还有的就是生意上的一些小事,跟案件更没有半点关系。
酒喝的多了,谈性极佳,这爷俩都是有点文化的人,愿意多说点,就是说的越来越没逻辑。
腾雨花没有饮酒,小声道:“我想起来,在姐姐正常怀孕的时间里,我去照顾她、陪她聊天解闷时,她曾跟我提起过一个梦。”
凌虚子挥手示意那爷俩别再废话了,专心听腾雨花说话。
孕妇在怀孕期间做的梦,往往被认为具有某种对未来的预示,非常重要。解读相关的梦境,也成了重中之重,因为很可能关系到产妇和胎儿的健康。
对于活着的人而言,很少有比种族延续更重要的事。
像腾彦就类似于一个皈依者。

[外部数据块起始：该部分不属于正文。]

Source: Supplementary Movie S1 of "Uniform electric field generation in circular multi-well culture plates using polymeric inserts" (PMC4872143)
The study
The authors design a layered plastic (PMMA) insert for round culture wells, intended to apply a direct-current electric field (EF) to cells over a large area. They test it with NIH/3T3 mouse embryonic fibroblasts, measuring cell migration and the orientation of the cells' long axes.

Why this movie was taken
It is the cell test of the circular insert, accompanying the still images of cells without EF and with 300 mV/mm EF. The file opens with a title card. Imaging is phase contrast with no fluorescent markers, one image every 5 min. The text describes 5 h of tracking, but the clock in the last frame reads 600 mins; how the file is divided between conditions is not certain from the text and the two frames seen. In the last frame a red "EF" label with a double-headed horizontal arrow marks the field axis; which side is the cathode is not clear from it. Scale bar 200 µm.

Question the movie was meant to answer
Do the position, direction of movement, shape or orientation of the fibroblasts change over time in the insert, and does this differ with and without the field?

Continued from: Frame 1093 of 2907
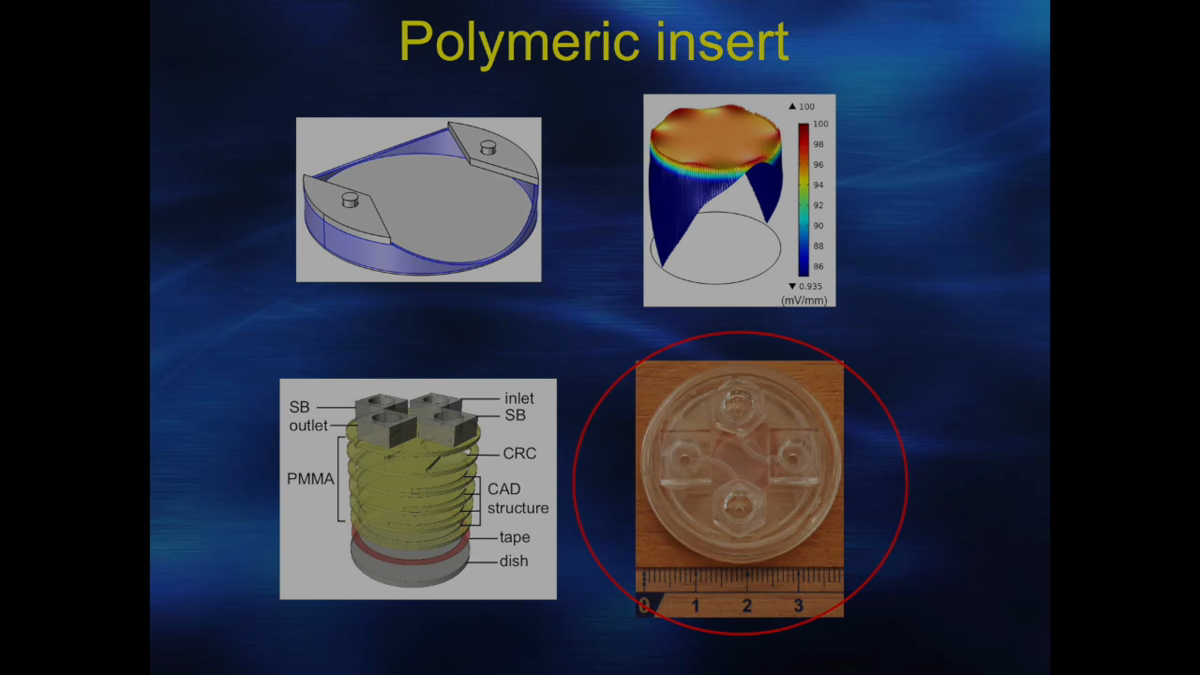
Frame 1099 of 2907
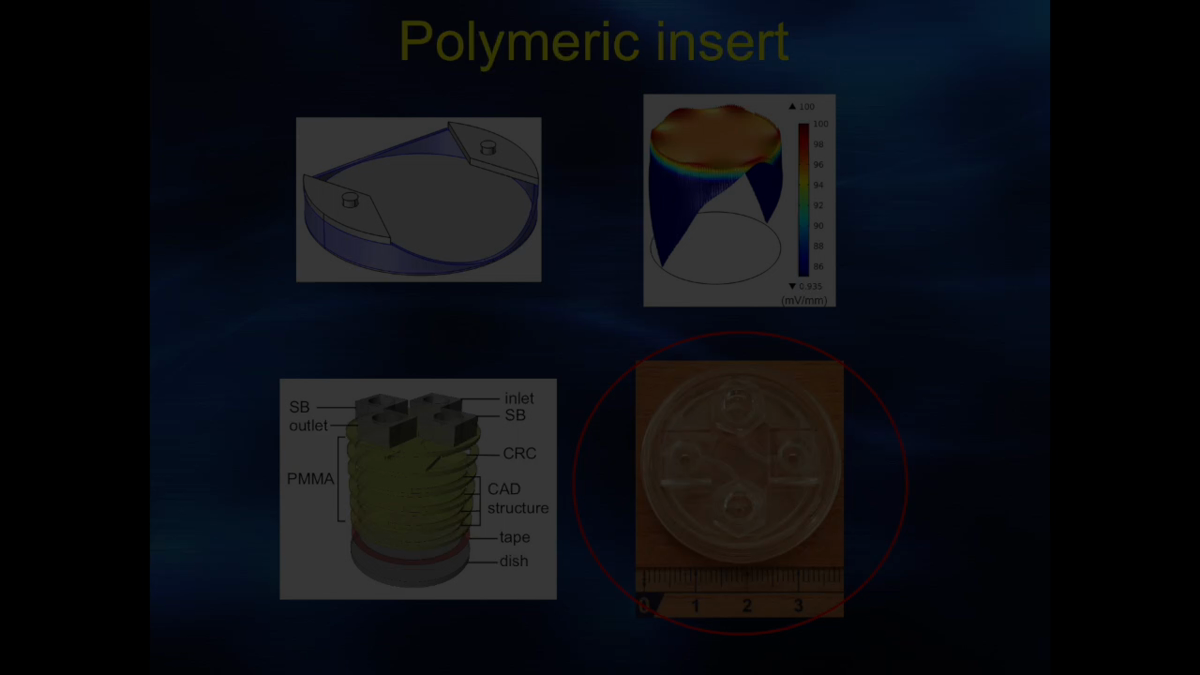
The fibroblasts are still not in view. The device slide has faded almost to black, so no culture time has passed and there is no new evidence of crawling, turning or field sensing.

When the cells appear, their spacing will affect how far each one can reveal its own polarity. In other work, a fibroblast that touches a neighbour often collapses the protrusion at the contact, repolarises and moves off another way, a response called contact inhibition of locomotion. In crowded patches, neighbours can also line up side by side without any field. Isolated cells should therefore give the cleanest reading of an electrical bias, whereas turns just after a collision, or alignment confined to clusters, would probably reflect contact. A field effect would be more convincing if well-separated cells came to share the same axis or heading.

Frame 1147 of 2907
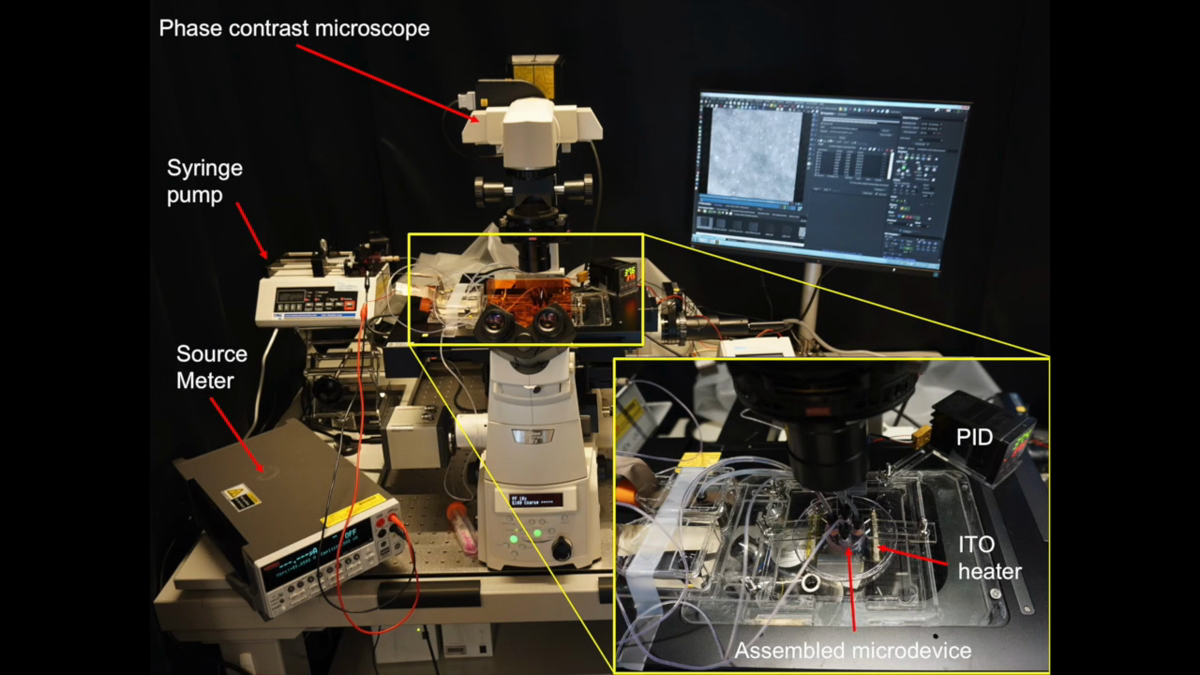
The fibroblasts are kept alive on the microscope by the equipment now shown, but none can be followed yet. This is a still photograph, so no culture time has passed. The monitor shows a speckled field, probably the culture, too coarse to reveal cell shape or heading.

A transparent ITO heater with a PID controller warms the device. Actin assembly, myosin contraction and adhesion turnover all slow in the cold, so steady warmth, presumably near 37 °C, keeps crawling speeds comparable between conditions. Current through the medium also makes heat, which the controller could partly offset, although cells may not match the sensor exactly.

The syringe pump makes medium exchange likely, which weakens my earlier concern about oxygen loss and acidification but keeps shear as a possible orienting cue; its flow rate is unknown. The source meter drives the current, but its display appears to read OFF, so this picture is not evidence that cells are being stimulated.

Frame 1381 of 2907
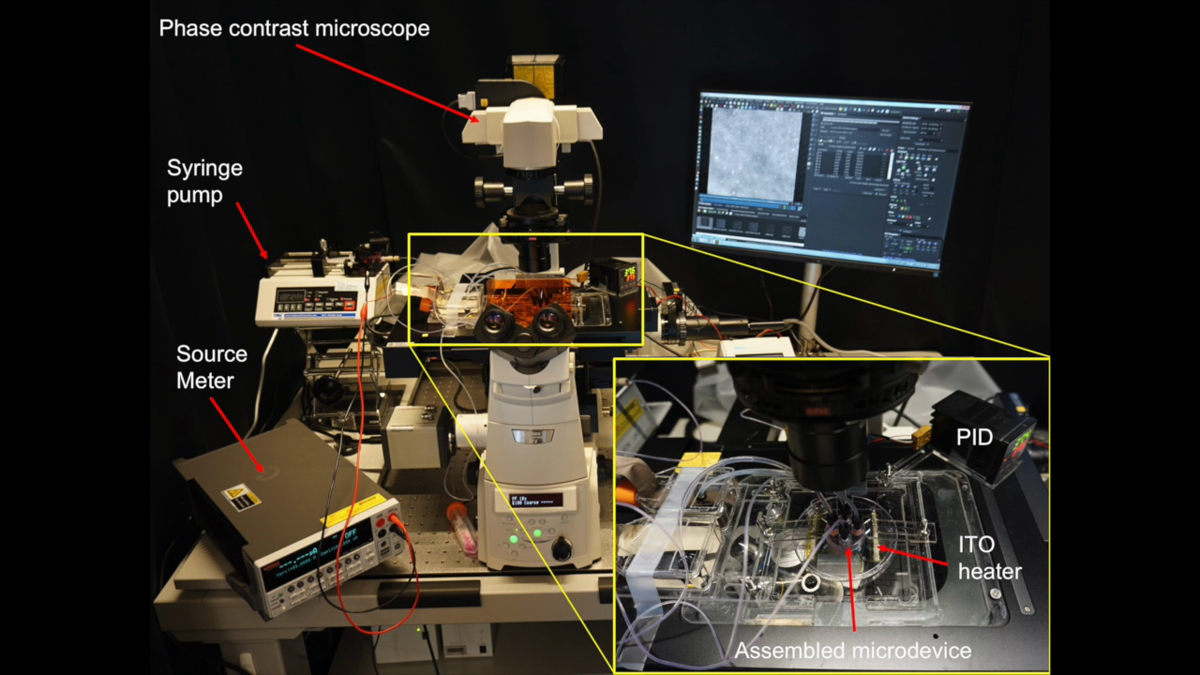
The fibroblasts still cannot be followed and no culture time has passed, but a caption shown during this interval states that a syringe pump supplied fresh medium to the heated devices. Medium exchange, which I had called likely, is therefore part of the method, although its rate and whether it ran continuously or in pulses are not given.

For the cells, renewal would replace glucose and oxygen, carry away acid and, if the medium contains serum, top up growth factors such as PDGF and LPA. In other work these sustain the Rac- and Rho-dependent protrusion and contraction that crawling needs. Flow would probably also wash away secreted signals, weakening any chemical gradients between neighbours. A gradual slowing of all cells would then be harder to blame on exhausted medium, but shear remains a possible orienting cue unless the field-free cells were perfused in the same way.

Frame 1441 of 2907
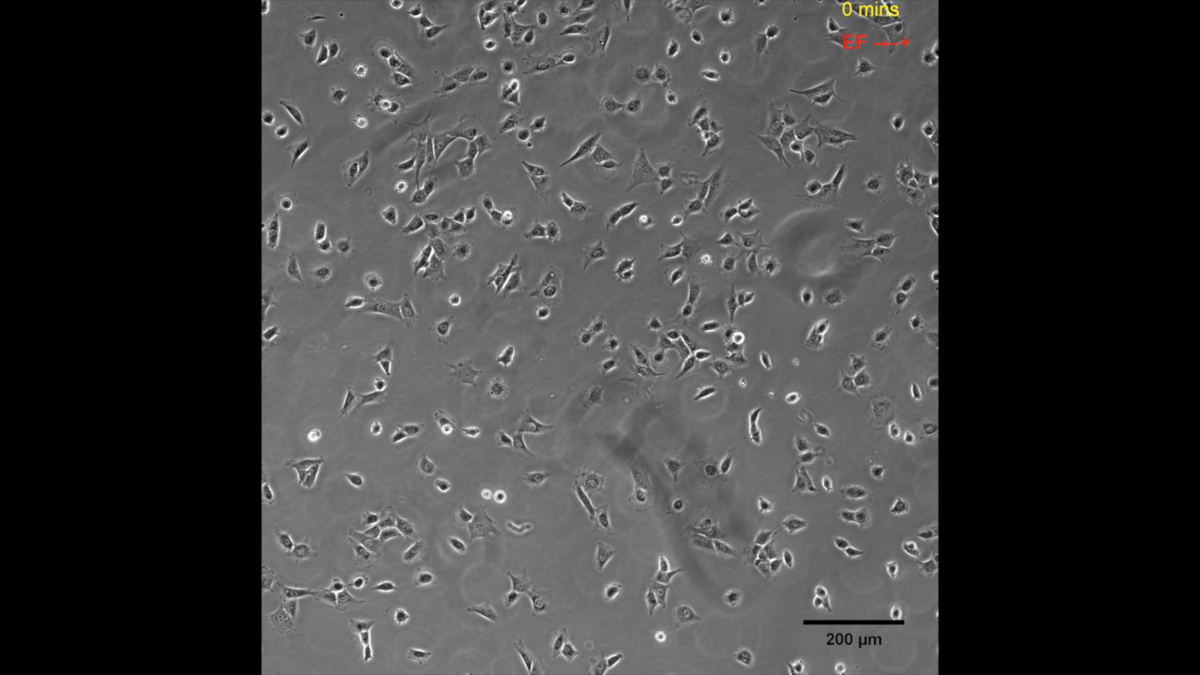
The fibroblasts are finally in view at 0 min, adherent but not visibly organised by the field. Spindle-shaped cells, roughly 60–100 µm long, point in many directions, with only about a quarter of local cell axes within 30° of perpendicular to the field, where chance alone would give a third. Polygonal cells extend several corners at once, so polarity still looks local to each cell. Many others are compact, around 30 µm, some with short spikes all round; they are probably still spreading, with filopodia and young adhesions but no chosen front. At 300 mV/mm, such a cell would have only about 9 mV across it, whereas a long cell lying along the field would have more.

Bright, round cells are few; they could be mitotic, loosely attached or dying, and one close pair may be new daughters. Many cells sit in small clusters, where contact could shape their axes.

The EF label shows an arrow running from a plus sign toward a short minus-like bar, so the cathode lies on the side the arrow points to. In other work 3T3 cells migrate toward the cathode (PMC11231101, PMC5356249), so that is the heading to watch for. Because the field is already labelled, this frame gives a starting state, not a field-free control.

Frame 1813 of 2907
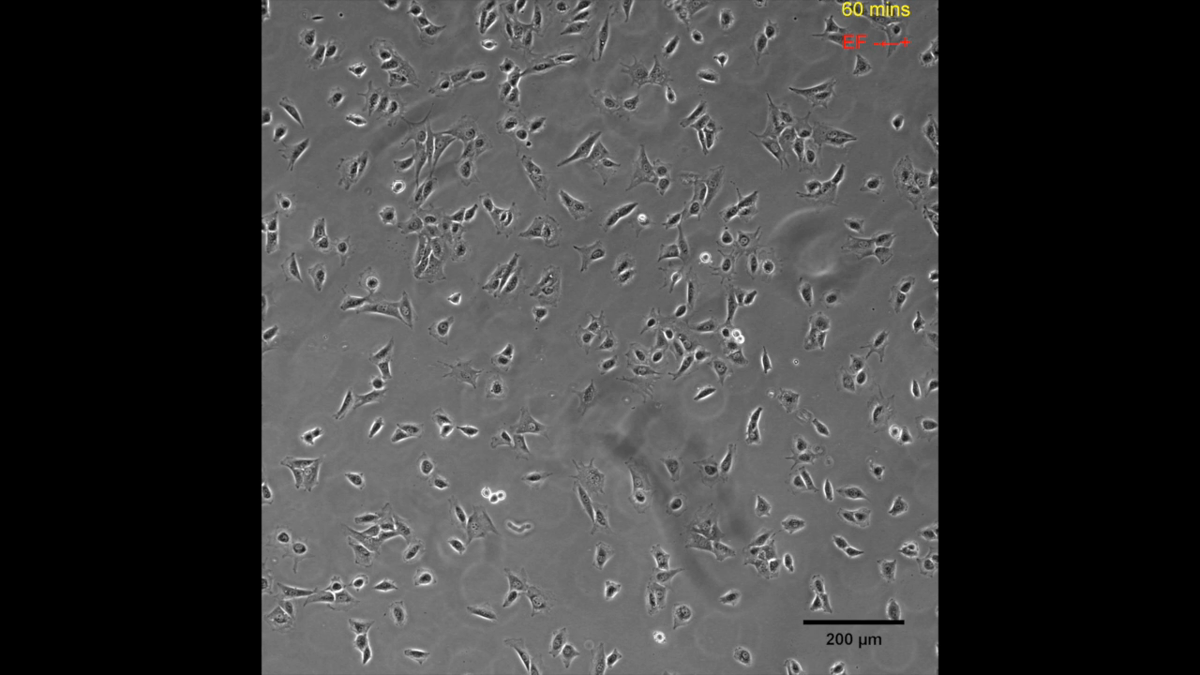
The fibroblasts spend this first hour mostly spreading, reshaping and dividing, with only a weak shared heading. Several compact or spiky cells flatten or lengthen, probably as early protrusions mature into adhesions that support contraction along one axis. Most cell bodies move only a few micrometres, but the movement is not balanced: they shift on average about 2 µm toward the cathode, with a little over three quarters displaced that way, while debris on the floor does not shift along the field. This is a slight electrotactic bias, too small to see cell by cell.

A few cells have lengthened across the field, but others still point along it or obliquely. The share of axes within 30° of perpendicular rises from about 24% to 34%, which is still what chance would give, so this is at most a hint of alignment. A slow start is expected if axis rotation requires adhesions and stress fibres to be rebuilt. In other work 3T3 cells extend cathode-side protrusions within minutes of switching a field on (PMC11980103), so the slow travel here may reflect cells that are still spreading.

At least three bright, round cells split in two by about 20 min, and one resulting pair begins respreading by 60 min, so the cells continue dividing under the field. One member of the round pair I noted divides, making three; that pair was therefore probably not newborn daughters.

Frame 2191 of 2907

他脱离了自己的家,舍弃了自己的姓氏,加入了腾家,重新有了姓,为了能让自己有归属感,就得全力供奉腾家的祖先——这很重要。
以血缘为纽带的家族,供奉同一个公认的祖先,能有效增加凝聚力。何况这是一个真的有神仙和精怪的世界,更别提人死后会去地府了。
老祖宗真的会在地府看着儿孙。
家族里的孩子也真的会受到祖宗阴德的关照。
祖先祭祀就成为了一套行之有效的系统。
在这套与地府运行相关的系统之下,家族中一个孕妇的梦,还有可能是祖先托梦。
这就是一个家族的大事。
“你从来没说过。”腾凌云讶异。
腾彦也没听说过。
腾雨花低着头:“只是一个梦而已,我没想过会很重要。”
“不,重要与否,要看内容,我们先听听二小姐的话。”凌虚子再次强调要让腾家的男人们闭嘴。

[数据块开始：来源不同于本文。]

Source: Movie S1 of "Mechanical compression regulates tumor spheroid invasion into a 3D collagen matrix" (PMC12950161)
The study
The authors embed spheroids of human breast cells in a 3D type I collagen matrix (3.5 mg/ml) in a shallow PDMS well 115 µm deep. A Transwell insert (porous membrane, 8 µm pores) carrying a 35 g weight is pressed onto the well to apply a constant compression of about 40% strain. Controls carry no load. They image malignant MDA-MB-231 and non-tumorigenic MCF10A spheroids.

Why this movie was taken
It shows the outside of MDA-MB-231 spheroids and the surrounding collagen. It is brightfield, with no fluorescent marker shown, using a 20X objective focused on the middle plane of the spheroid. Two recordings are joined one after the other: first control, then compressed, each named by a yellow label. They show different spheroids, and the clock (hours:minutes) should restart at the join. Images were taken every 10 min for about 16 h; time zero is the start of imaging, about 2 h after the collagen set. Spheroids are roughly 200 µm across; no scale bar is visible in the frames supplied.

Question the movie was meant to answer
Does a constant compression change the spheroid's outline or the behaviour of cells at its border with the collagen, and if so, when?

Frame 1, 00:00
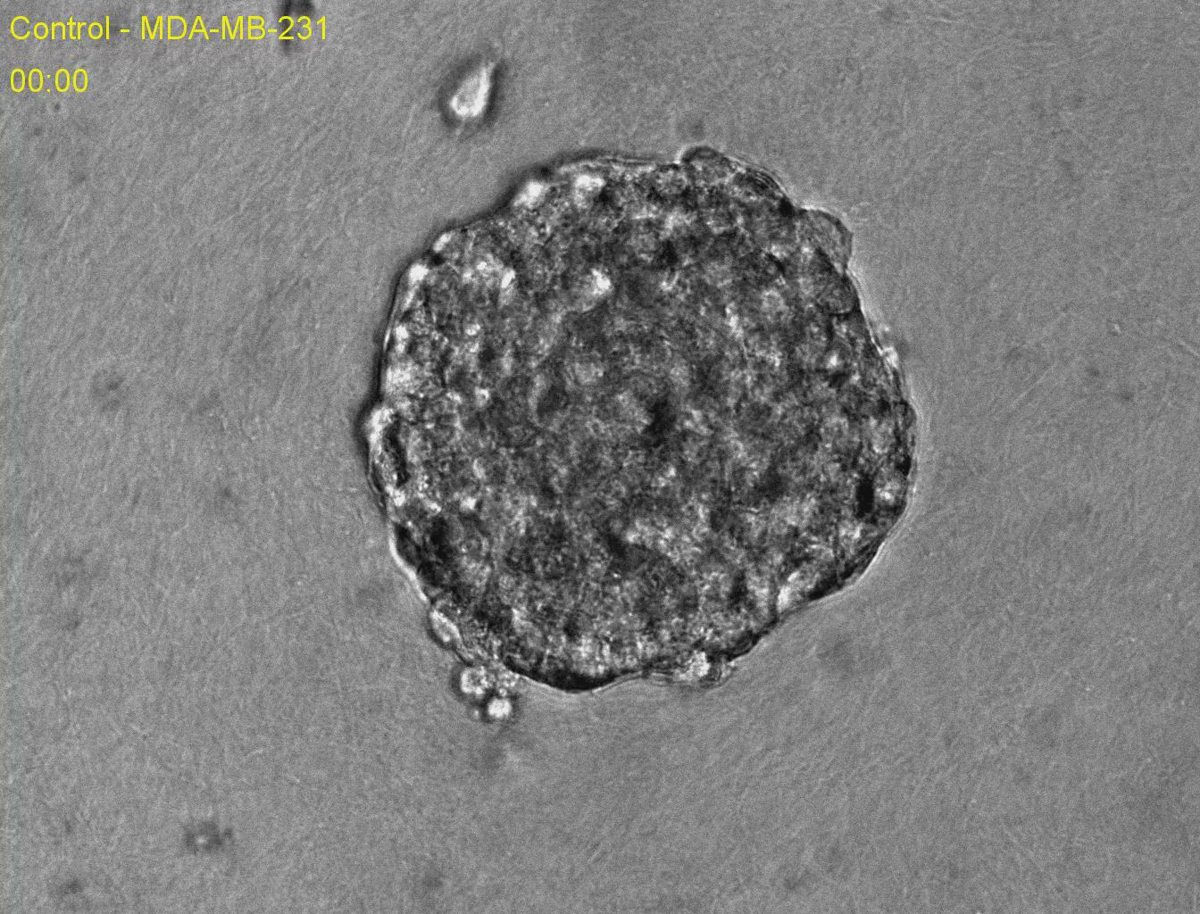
This is a tumour-like cluster of MDA-MB-231 cells held in fibrillar type I collagen, here without load. From other work, these triple-negative cells are mesenchymal-like: they make little E-cadherin, so they cohere loosely, and they can grip collagen through integrins, pull on fibres with actomyosin and cut them with matrix metalloproteinases such as MT1-MMP. A border cell that invades typically extends a protrusion, deforms or digests the gel ahead of it, and then squeezes its nucleus through. The experiment asks whether a steady squeeze shifts the balance between cohesion, which keeps cells in the mass, and traction and protrusion, which draw them out. This control gives the unloaded baseline.

About two hours after gelation, the spheroid is still compact and not visibly invading. Its border cells lie mostly flattened along the collagen, giving a nearly continuous, rounded edge with a few shallow bulges, and none sends a long process into the gel. A few small, rounded bodies cling to the outside at one spot, probably loosely attached or dying cells, and one tapered cell sits separately in the gel; a single frame cannot show whether it migrated there. The surrounding collagen looks finely fibrous, without obvious bundles radiating from the spheroid, so strong traction has probably not yet reorganised it.

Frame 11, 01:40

“姐姐说,她梦见了飞上了月亮,看到了一个全身都散发着白色荧光的白色男人。又梦到了玉蟾蜍,在月亮上蹦蹦跳跳。”腾雨花双手交叉手指缠绕打成疙瘩,“这是好兆头对吧,我听说过是好兆头。我在腾家长大,从小见到的就是这些东西。娘一直跟我讲,这些都有好寓意,希望腾家子嗣众多福寿绵长。”
腾雨花基本没动筷子,可能被刚才的景象吓的吃不下东西。
凌虚子道:“一般来讲,是有这种说法。但是在某些情况下,好事也可能变坏事。事物总是处于变化发展的状态,谁都不能给出一个定论。”
就连仙、佛、神圣,都无法给出确定的答案。
“道爷,这是什么意思?这叫什么意思?”腾雨花急切,“难道,我姐姐是变成了蛤蟆精?还是被蛤蟆怪附身了。”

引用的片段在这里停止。